RSA: sign and verify

Generate a pair (see Installation), then:

sign-rsa.php
<?php

use Flytachi\Jwt\JWT;
use Flytachi\Jwt\Entity\JwtPayload;
use Flytachi\Jwt\Entity\PrivateKey;

$privateKey = openssl_pkey_get_private(file_get_contents('private.pem'));

$token = JWT::encode(
  new JwtPayload(['sub' => 'user-42', 'exp' => time() + 3600]),
  new PrivateKey($privateKey, 'RS256', 'rsa-key-1') // 3rd arg = kid
);

Verify with the public key, keyed by the same kid:

verify-rsa.php
<?php

use Flytachi\Jwt\JWT;
use Flytachi\Jwt\Entity\PublicKey;

$publicKey = openssl_pkey_get_public(file_get_contents('public.pem'));

$payload = JWT::decode($token, [
  'rsa-key-1' => new PublicKey($publicKey, 'RS256'),
]);

echo $payload->getClaim('sub'); // user-42

ECDSA: smaller keys, same flow

ECDSA gives you much shorter keys and signatures for equivalent security. The code is identical apart from the algorithm and curve:

php
use Flytachi\Jwt\JWT;
use Flytachi\Jwt\Entity\JwtPayload;
use Flytachi\Jwt\Entity\PrivateKey;
use Flytachi\Jwt\Entity\PublicKey;

$privateKey = openssl_pkey_get_private(file_get_contents('ec-private.pem'));
$token = JWT::encode(
  new JwtPayload(['sub' => 'user-42', 'exp' => time() + 3600]),
  new PrivateKey($privateKey, 'ES256', 'ec-key-1')
);

$publicKey = openssl_pkey_get_public(file_get_contents('ec-public.pem'));
$payload = JWT::decode($token, [
  'ec-key-1' => new PublicKey($publicKey, 'ES256'),
]);

Curves map to algorithms

ES256 needs a P-256 key, ES384 a P-384 key, and ES512 a P-521 key. The library converts ECDSA’s raw signature to ASN.1 DER for OpenSSL automatically — see the Security model. Generate curves as shown in Installation.

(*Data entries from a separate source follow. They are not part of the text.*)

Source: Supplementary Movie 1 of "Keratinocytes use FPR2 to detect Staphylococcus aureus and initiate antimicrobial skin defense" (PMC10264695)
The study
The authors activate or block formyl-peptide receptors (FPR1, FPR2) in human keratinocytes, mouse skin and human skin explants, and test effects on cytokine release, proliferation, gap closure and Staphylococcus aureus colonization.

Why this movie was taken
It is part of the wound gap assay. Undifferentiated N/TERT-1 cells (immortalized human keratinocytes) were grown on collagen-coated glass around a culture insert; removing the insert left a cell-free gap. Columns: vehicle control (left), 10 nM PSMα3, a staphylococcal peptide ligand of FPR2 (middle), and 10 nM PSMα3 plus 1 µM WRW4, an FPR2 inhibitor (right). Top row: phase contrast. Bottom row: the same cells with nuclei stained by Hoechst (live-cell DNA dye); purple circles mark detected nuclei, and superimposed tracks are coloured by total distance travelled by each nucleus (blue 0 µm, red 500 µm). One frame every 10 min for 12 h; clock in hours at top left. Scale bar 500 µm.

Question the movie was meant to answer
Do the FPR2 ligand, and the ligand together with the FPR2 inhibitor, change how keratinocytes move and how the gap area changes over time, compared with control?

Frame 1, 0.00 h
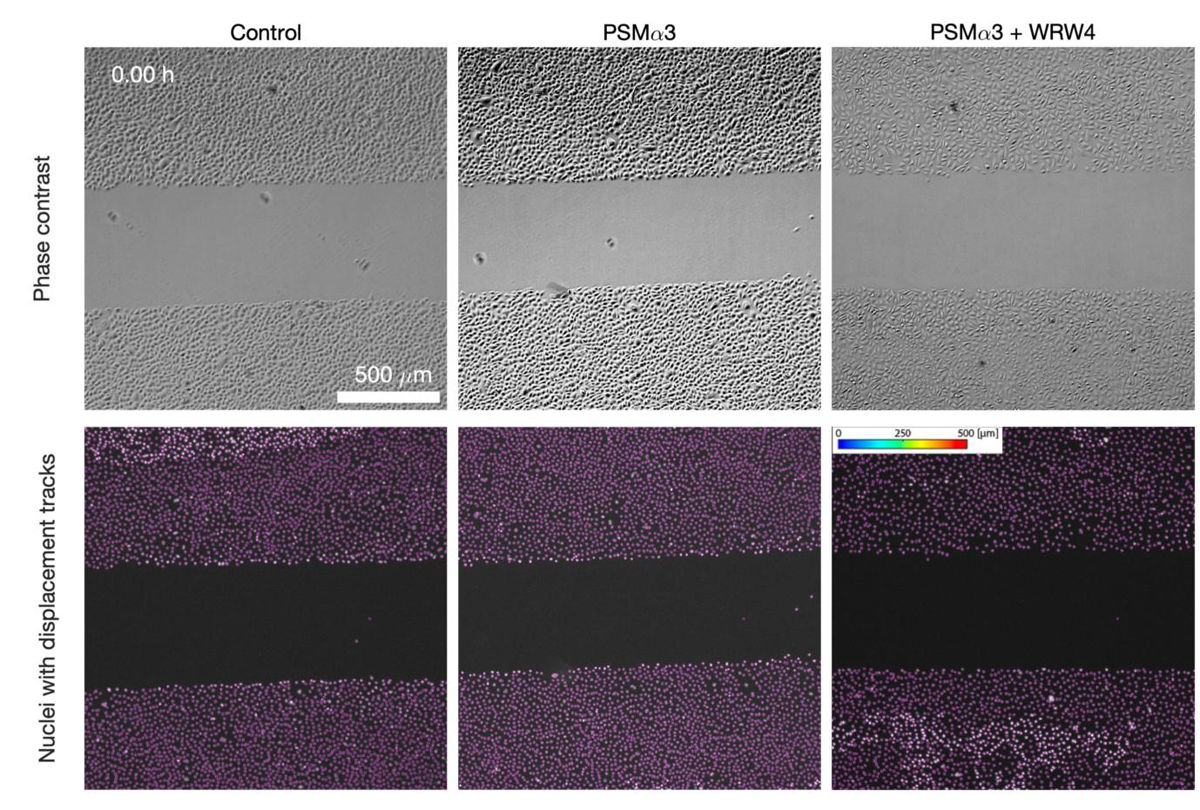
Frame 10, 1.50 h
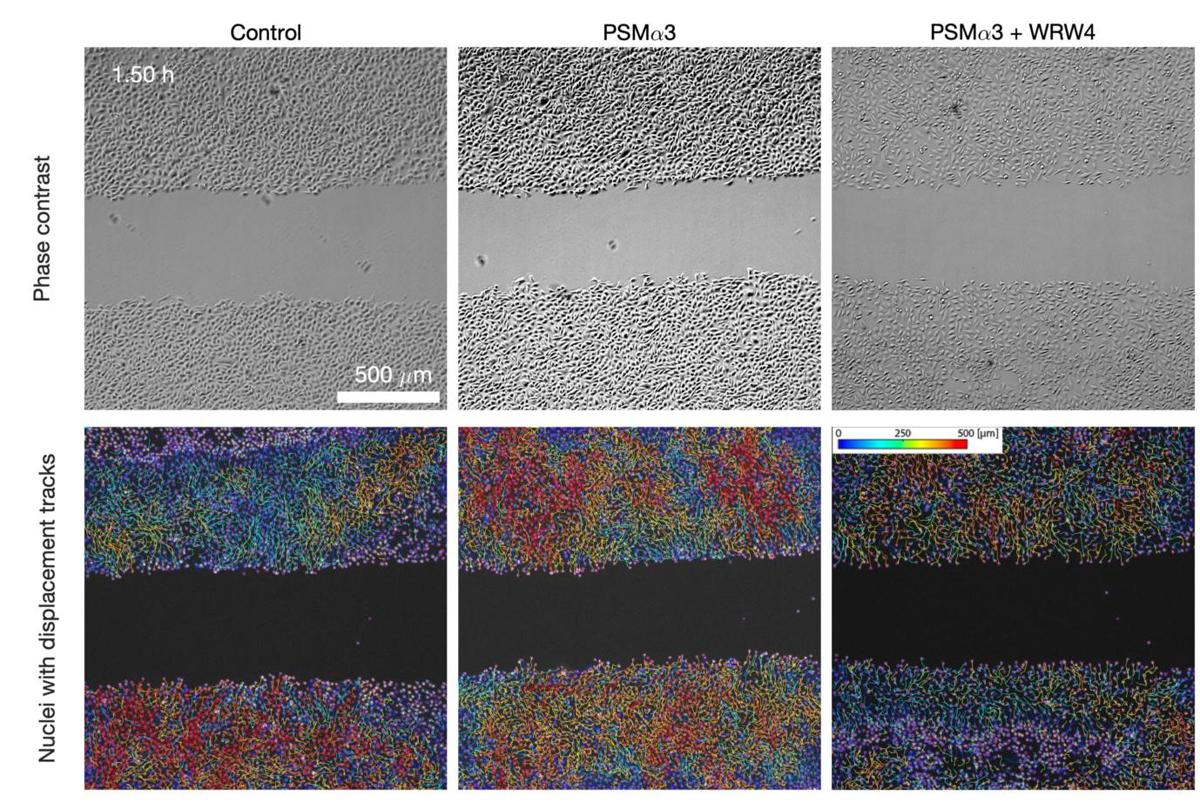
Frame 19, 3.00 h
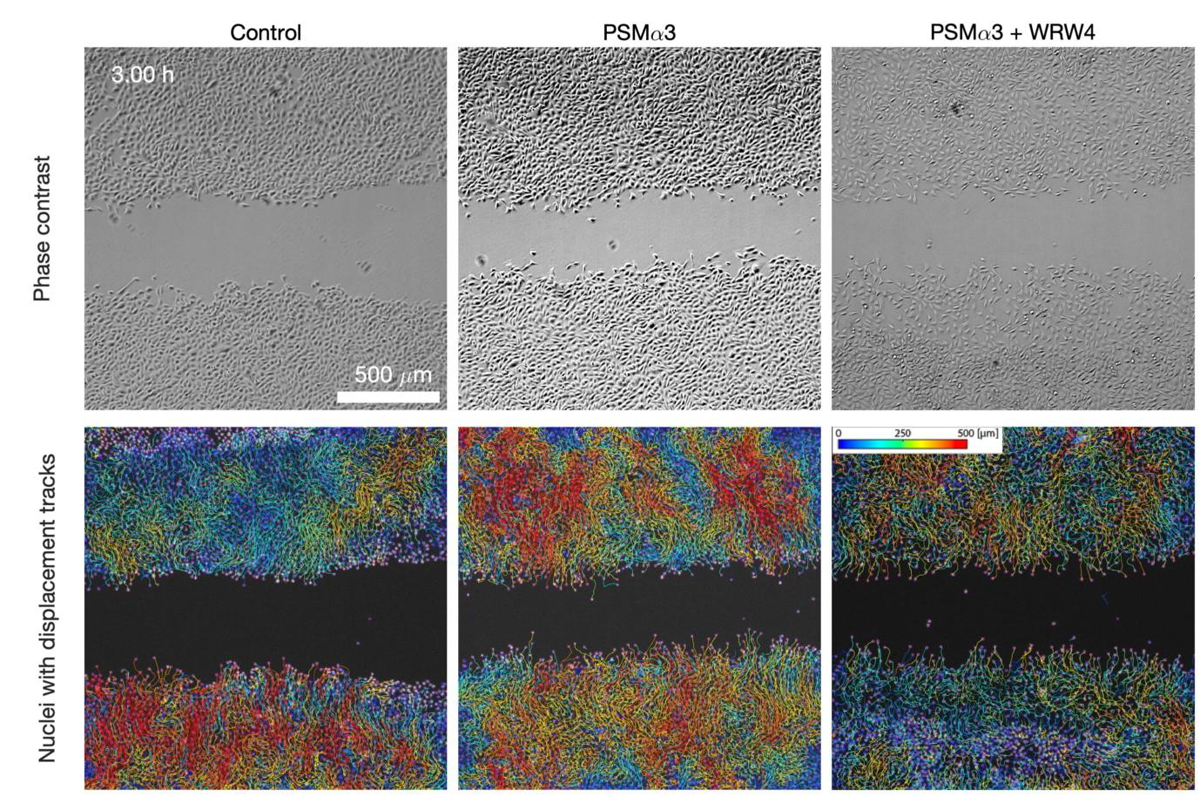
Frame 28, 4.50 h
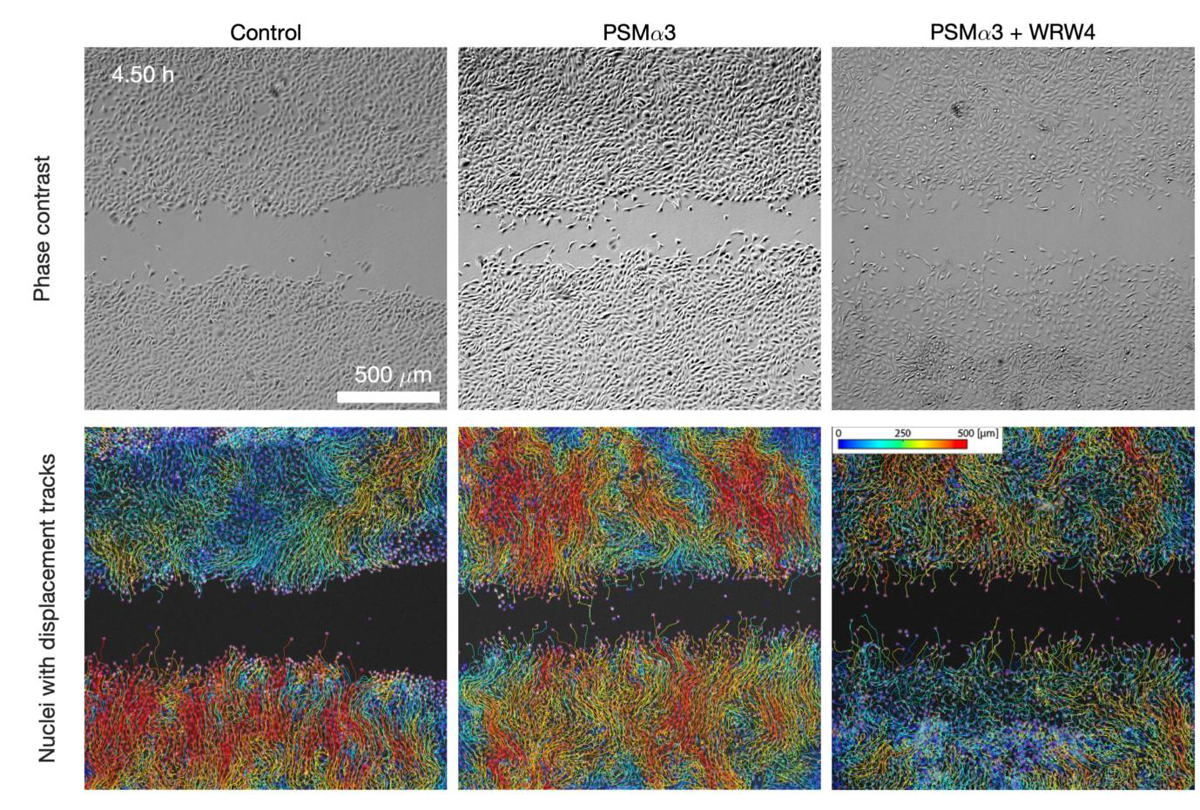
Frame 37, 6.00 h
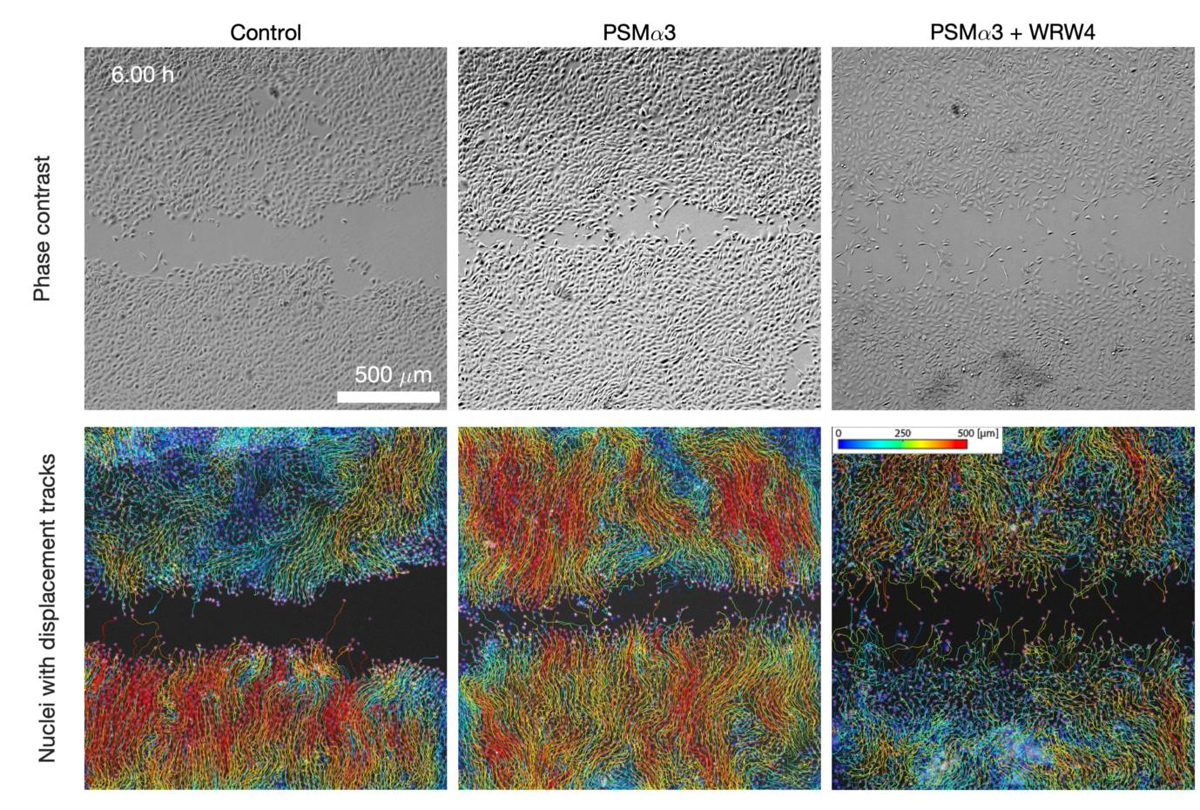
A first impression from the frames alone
A Hoechst-bright crowded band behind the margin marks the slow sheet in two wells, regardless of treatment. Seen: at 0 h, before any migration, two of the six sheets carry a band of bright, crowded nuclei far from the gap: one control sheet and one WRW4 sheet. These two also carry the most short-distance track colours. The earlier notes measured the control one at about 7-10 µm/h toward the gap, against about 34 µm/h for its partner. Neither PSMα3 sheet shows an obvious band at 0 h. Inference: overlying, dying or piled cells may load the sheet, crowd it or release factors that disturb alignment. They may also only mark uneven seeding. If so, the closure order could partly reflect which wells had such a band rather than FPR2 state. Caveat: tracking may break more often in crowded bright nuclei and bias the colours toward short distance.

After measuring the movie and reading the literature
Bright-stained patches shrink and hold sheet interiors back
In two of six skin-cell sheets, a band of brightly stained cells far behind the wound edge draws together in the first hours while the cells in front of it drift away from the wound, so the sheet's interior lags although its edge keeps pace for about four hours.

What the bright cells are, and whether they actively contract, cannot be tested in this movie; replicate wells, a dead-cell dye and z-sections are missing. Everything below rests on 2 banded sheets of 6.

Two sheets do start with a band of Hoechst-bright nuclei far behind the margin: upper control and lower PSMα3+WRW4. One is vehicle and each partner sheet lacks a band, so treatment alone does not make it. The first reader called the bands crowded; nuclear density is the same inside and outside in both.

Serve your public keys as a JWKS

Because the public key is safe to publish, the common pattern is to expose it as a JSON Web Key Set that verifiers fetch. You can build one entry from a parsed key, or just publish the standard fields your keys already have:

json
{
"keys": [
  {
    "kty": "RSA",
    "alg": "RS256",
    "kid": "rsa-key-1",
    "use": "sig",
    "n": "0vx7agoebGcQ...",
    "e": "AQAB"
  }
]
}

Consumers then verify without ever touching your private key — see Verifying with JWKS.

Choosing RSA vs ECDSA

RSA (RS*) ECDSA (ES*)
Key size (comparable security) 2048–4096 bit 256–521 bit
Signature size large small
Sign speed slower faster
Verify speed fast fast
Ubiquity universal very wide

Pick RSA for maximum interoperability with older systems; pick ECDSA for smaller tokens and faster signing. Both keep the private key private.